Барский двухэтажный домина возвышался, как прежде, недосягаемый и таинственный, со столбами на просторном крыльце, с запертыми крепко — накрепко дверями и окнами. Ребята пробовали из любопытства подобрать ключ к дверям, но и Катькин амбарный ключище, одолженный на вечер, оказался мал, болтался в замочной скважине, как гвоздь в большой дырке. Что касается окон, то хотя в каждое из них при желании могла свободно въехать тройка с дугой, оглоблями и тарантасом, — для ребят не нашлось самой обыкновенной щелки, чтобы просунуть руку и открыть задвижку. А бить стекла еще не хватало духу. Оставалось не ахти какое веселое занятие: виснуть по железным, с облупившейся краской карнизам и, расплющив нос, глядеть через мутные от пыли стекла на темные картины, развешанные по стенам, на стулья в белых чехлах, бронзовые часы под стеклянным колпаком, на забытый в углу, на круглом столике, зонтик.
Два худеньких, бледных мальчика в бархатных коротких штанах и бархатных курточках давно не заглядывали в усадьбу, и неизвестно, где было спрятано их ружьецо, стрелявшее настоящими свинцовыми пульками.
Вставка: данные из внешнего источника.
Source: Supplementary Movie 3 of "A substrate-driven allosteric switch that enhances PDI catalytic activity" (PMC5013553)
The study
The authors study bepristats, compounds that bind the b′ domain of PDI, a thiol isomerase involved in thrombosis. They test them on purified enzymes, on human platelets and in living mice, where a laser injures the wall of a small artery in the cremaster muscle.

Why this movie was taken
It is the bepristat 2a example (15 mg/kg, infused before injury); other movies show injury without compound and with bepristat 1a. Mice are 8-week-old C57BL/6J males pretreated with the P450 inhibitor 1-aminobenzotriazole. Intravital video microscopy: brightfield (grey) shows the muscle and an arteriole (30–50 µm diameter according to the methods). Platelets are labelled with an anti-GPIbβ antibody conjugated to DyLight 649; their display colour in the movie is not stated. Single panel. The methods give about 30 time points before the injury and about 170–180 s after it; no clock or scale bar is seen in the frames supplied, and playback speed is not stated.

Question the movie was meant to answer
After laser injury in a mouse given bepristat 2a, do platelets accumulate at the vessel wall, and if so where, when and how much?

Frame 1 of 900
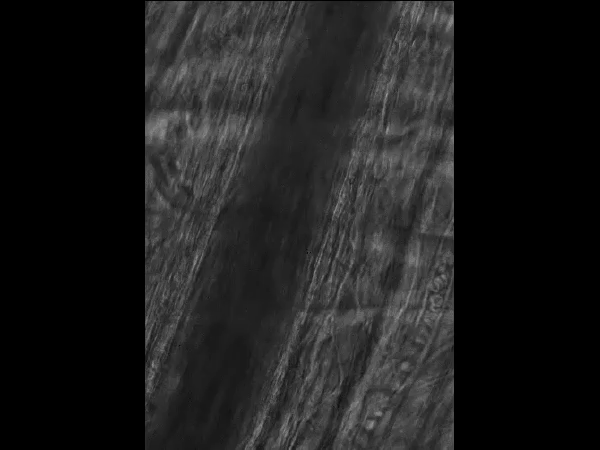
A cremaster arteriole carries blood between walls of endothelium wrapped in smooth muscle, with striated muscle and connective tissue around it. Packed red cells absorb the transmitted light, so the lumen appears as a dark band, and faint streaks along its axis fit cells blurred by fast flow, although one frame cannot prove movement. In healthy vessels, endothelial nitric oxide and prostacyclin keep passing platelets quiescent. In other work with this model, laser injury activates the endothelium, which releases PDI and supports thrombin generation; platelets then adhere, secrete more PDI and bind one another through integrins such as αIIbβ3. PDI is thought to support these steps by acting on thiols and disulfides in surface proteins. Bepristat 2a occupies the b′ domain, a substrate-binding site away from the catalytic cysteines, so the experiment asks whether platelets can still build a thrombus when that site is blocked.

For now the vessel appears uninjured: both wall margins run unbroken, and no anti-GPIbβ signal marks a platelet deposit on either one. Single circulating platelets, which also carry GPIbβ, could pass too fast or too dim to register. This is probably the pre-injury baseline, and it says nothing yet about the drug.

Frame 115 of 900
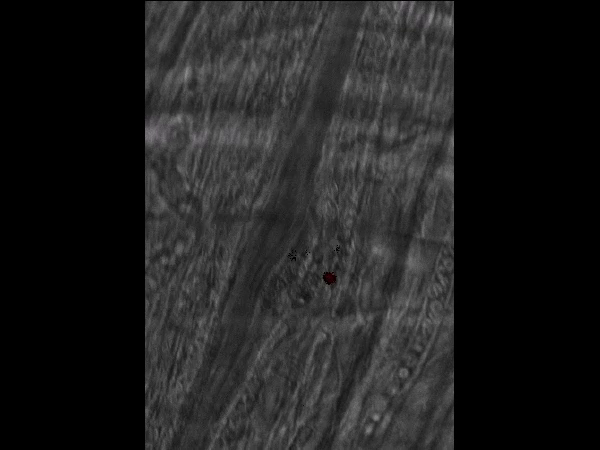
The arteriole has been injured, and its platelets build one sizeable deposit on the wound and then lose it whole. The laser breached or badly disrupted one wall, leaving a ragged bulge of damaged endothelium and muscle; a round body at its luminal edge, probably a heat-generated gas bubble, soon vanished. The vessel then narrowed quickly along its visible length, to about a quarter of its original width toward one end and a little under half elsewhere. Smooth-muscle contraction probably explains this, driven by injury signals or lost nitric oxide.

Anti-GPIbβ signal first persists at the outer side of the damage, beyond the original lumen. It climbs to a plateau over roughly 30 frames, which fits platelets trapped in torn wall or leaking out better than the instant glow of burned tissue, although focus sharpened over the same frames and autofluorescence stays possible. A second cluster then grew steadily at one end of the lumen-facing edge until it covered about three times the outer deposit's area, with a loose tail trailing along the wall, probably downstream. Between frames 103 and 105 cluster and tail vanished together while the outer deposit and wall detail stayed the same, so the mass very probably detached into flow. Platelets can therefore gather quickly with bepristat 2a present, but they did not hold. Weak cohesion, poor anchoring to the damaged wall or altered shear in the narrowed vessel would each fit; this movie alone cannot assign the loss to the drug.

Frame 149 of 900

И девочка в соломенной шляпе с ленточками где‑то запропастилась. Не приезжала и мамка барчат, вечно прятавшаяся под зонтом от солнца. И сердитая нянька в чепце и фартуке, постоянно гнавшая прочь Яшку и Шурку, во всем оговаривавшая барчат, даже эта ненавистная, бесполезная девка не появлялась в усадьбе. Про генерала с золотыми эполетами и пуговицами и говорить не приходилось. Он, конечно, воевал с германцами и австрийцами.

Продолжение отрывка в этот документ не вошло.